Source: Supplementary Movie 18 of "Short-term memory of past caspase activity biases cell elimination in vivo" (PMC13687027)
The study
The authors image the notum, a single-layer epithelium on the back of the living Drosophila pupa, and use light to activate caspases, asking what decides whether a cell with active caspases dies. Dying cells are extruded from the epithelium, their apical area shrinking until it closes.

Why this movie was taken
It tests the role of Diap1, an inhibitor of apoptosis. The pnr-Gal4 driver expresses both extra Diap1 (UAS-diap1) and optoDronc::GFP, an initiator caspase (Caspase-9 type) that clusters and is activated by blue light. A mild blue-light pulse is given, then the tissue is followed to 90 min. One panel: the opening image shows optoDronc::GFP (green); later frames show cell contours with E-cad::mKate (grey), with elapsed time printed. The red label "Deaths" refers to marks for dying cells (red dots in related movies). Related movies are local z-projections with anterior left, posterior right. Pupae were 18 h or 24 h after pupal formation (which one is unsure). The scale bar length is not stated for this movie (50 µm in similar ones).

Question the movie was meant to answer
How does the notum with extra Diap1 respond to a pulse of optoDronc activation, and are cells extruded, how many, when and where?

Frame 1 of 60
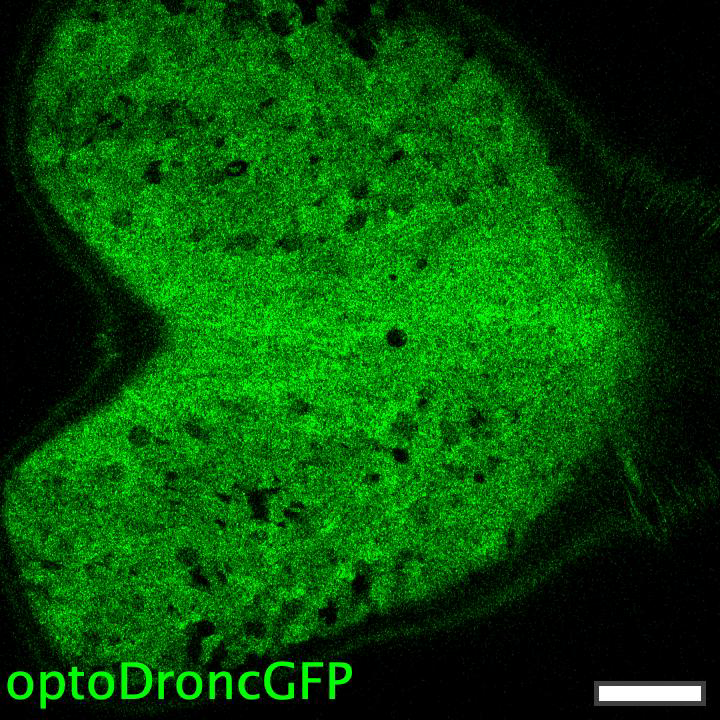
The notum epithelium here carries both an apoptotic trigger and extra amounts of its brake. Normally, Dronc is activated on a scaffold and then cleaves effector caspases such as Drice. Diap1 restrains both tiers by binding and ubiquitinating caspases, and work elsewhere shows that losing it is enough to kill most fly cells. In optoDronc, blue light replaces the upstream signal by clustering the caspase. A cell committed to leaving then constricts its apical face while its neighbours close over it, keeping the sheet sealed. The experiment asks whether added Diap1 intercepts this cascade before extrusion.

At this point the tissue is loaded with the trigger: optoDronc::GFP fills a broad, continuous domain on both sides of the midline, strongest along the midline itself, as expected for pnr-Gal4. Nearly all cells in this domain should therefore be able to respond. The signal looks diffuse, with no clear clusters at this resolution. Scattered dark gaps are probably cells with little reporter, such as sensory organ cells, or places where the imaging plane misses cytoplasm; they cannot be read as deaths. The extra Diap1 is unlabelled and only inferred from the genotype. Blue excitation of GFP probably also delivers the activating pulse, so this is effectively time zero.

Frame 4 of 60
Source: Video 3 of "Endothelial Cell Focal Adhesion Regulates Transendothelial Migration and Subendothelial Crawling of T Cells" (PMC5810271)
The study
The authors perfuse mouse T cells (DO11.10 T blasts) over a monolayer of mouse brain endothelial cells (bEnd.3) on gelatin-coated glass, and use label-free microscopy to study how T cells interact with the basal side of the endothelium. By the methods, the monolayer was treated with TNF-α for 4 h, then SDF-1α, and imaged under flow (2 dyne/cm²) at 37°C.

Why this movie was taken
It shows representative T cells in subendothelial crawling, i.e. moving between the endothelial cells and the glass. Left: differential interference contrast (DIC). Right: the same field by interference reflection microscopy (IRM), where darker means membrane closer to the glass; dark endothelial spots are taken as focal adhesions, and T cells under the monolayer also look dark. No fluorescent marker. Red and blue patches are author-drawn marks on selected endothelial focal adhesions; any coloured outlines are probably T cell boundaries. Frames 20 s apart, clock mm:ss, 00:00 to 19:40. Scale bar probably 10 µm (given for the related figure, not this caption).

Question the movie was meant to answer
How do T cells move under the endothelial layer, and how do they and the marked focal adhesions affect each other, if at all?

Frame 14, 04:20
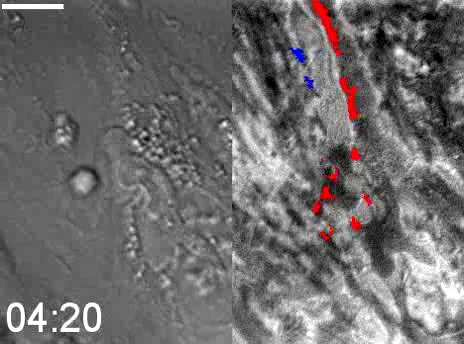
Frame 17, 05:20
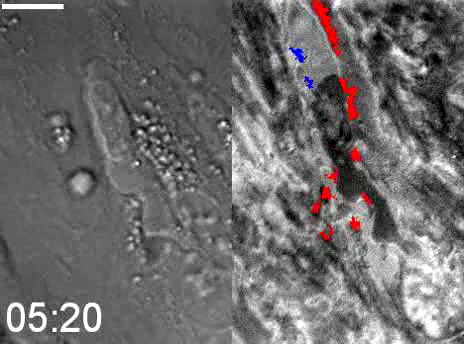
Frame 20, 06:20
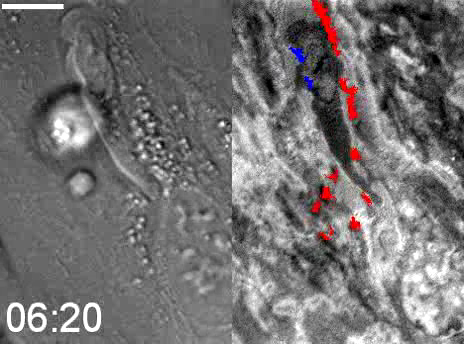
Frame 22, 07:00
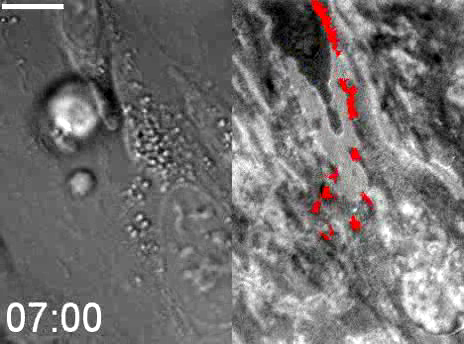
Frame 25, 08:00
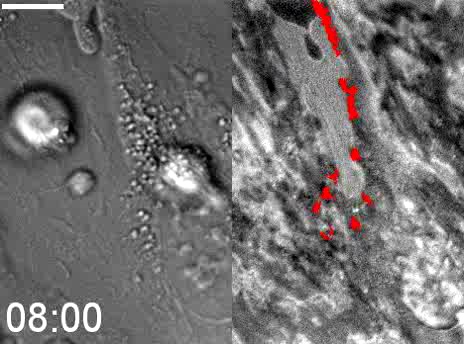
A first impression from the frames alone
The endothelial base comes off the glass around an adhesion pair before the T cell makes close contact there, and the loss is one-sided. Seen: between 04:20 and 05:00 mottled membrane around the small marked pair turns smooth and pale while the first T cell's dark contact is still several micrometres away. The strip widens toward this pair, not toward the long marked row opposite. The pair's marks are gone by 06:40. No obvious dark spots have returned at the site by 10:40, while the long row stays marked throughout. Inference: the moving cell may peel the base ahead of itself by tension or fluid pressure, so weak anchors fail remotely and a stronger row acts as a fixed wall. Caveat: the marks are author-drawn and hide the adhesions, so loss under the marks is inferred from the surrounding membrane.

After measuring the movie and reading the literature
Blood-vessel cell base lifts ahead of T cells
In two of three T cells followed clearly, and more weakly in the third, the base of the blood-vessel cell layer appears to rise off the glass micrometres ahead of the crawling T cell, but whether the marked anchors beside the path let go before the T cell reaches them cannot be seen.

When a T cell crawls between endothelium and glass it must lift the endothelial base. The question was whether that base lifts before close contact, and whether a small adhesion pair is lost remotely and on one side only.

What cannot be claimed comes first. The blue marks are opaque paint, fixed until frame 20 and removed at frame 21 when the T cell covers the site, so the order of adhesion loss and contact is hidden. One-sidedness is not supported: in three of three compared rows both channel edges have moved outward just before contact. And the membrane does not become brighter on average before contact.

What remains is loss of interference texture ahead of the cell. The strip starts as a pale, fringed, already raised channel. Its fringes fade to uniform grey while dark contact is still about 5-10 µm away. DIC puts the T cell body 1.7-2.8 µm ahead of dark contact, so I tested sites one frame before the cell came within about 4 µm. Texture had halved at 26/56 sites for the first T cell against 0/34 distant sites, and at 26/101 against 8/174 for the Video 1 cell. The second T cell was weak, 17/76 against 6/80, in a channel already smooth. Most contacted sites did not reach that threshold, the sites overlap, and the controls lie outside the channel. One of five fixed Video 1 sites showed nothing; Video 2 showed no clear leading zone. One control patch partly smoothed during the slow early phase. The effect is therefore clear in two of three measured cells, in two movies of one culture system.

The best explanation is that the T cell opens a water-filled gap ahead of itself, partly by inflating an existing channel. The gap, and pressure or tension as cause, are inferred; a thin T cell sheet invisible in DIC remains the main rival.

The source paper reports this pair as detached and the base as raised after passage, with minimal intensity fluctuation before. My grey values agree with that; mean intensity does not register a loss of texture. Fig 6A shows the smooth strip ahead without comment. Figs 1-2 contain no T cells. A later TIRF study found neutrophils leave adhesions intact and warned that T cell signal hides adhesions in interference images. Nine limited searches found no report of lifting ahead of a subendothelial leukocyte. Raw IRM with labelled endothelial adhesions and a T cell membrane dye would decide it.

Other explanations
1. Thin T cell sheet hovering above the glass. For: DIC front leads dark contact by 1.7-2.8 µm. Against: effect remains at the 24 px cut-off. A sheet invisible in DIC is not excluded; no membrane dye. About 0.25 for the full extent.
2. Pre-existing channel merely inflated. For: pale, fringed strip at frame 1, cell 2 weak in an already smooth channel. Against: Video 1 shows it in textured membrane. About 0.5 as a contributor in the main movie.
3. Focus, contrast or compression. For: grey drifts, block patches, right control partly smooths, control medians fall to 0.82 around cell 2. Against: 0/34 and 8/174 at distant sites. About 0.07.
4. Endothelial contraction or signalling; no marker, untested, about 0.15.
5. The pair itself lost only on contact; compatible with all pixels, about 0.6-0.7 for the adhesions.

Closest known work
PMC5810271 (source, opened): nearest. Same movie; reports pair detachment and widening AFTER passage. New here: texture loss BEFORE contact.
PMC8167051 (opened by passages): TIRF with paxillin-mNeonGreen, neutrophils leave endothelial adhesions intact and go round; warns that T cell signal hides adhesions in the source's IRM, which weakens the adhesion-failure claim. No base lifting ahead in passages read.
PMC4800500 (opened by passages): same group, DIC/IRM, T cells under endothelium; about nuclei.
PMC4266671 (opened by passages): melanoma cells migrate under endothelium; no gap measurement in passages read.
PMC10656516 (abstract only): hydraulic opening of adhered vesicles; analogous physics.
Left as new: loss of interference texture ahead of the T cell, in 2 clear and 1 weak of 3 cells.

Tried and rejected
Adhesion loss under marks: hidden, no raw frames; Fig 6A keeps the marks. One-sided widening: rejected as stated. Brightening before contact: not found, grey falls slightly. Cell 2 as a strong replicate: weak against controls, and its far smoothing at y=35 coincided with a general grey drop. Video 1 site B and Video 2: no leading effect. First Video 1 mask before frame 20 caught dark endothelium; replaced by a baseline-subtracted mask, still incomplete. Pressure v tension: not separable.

• • • • • • •

§ **DESCRIPTION OF THE TASK**
Where does "microscopy" occur in the data? Copy each line that has it.

§ **EXPECTED OUTPUT**
The authors perfuse mouse T cells (DO11.10 T blasts) over a monolayer of mouse brain endothelial cells (bEnd.3) on gelatin-coated glass, and use label-free microscopy to study how T cells interact with the basal side of the endothelium. By the methods, the monolayer was treated with TNF-α for 4 h, then SDF-1α, and imaged under flow (2 dyne/cm²) at 37°C.
It shows representative T cells in subendothelial crawling, i.e. moving between the endothelial cells and the glass. Left: differential interference contrast (DIC). Right: the same field by interference reflection microscopy (IRM), where darker means membrane closer to the glass; dark endothelial spots are taken as focal adhesions, and T cells under the monolayer also look dark. No fluorescent marker. Red and blue patches are author-drawn marks on selected endothelial focal adhesions; any coloured outlines are probably T cell boundaries. Frames 20 s apart, clock mm:ss, 00:00 to 19:40. Scale bar probably 10 µm (given for the related figure, not this caption).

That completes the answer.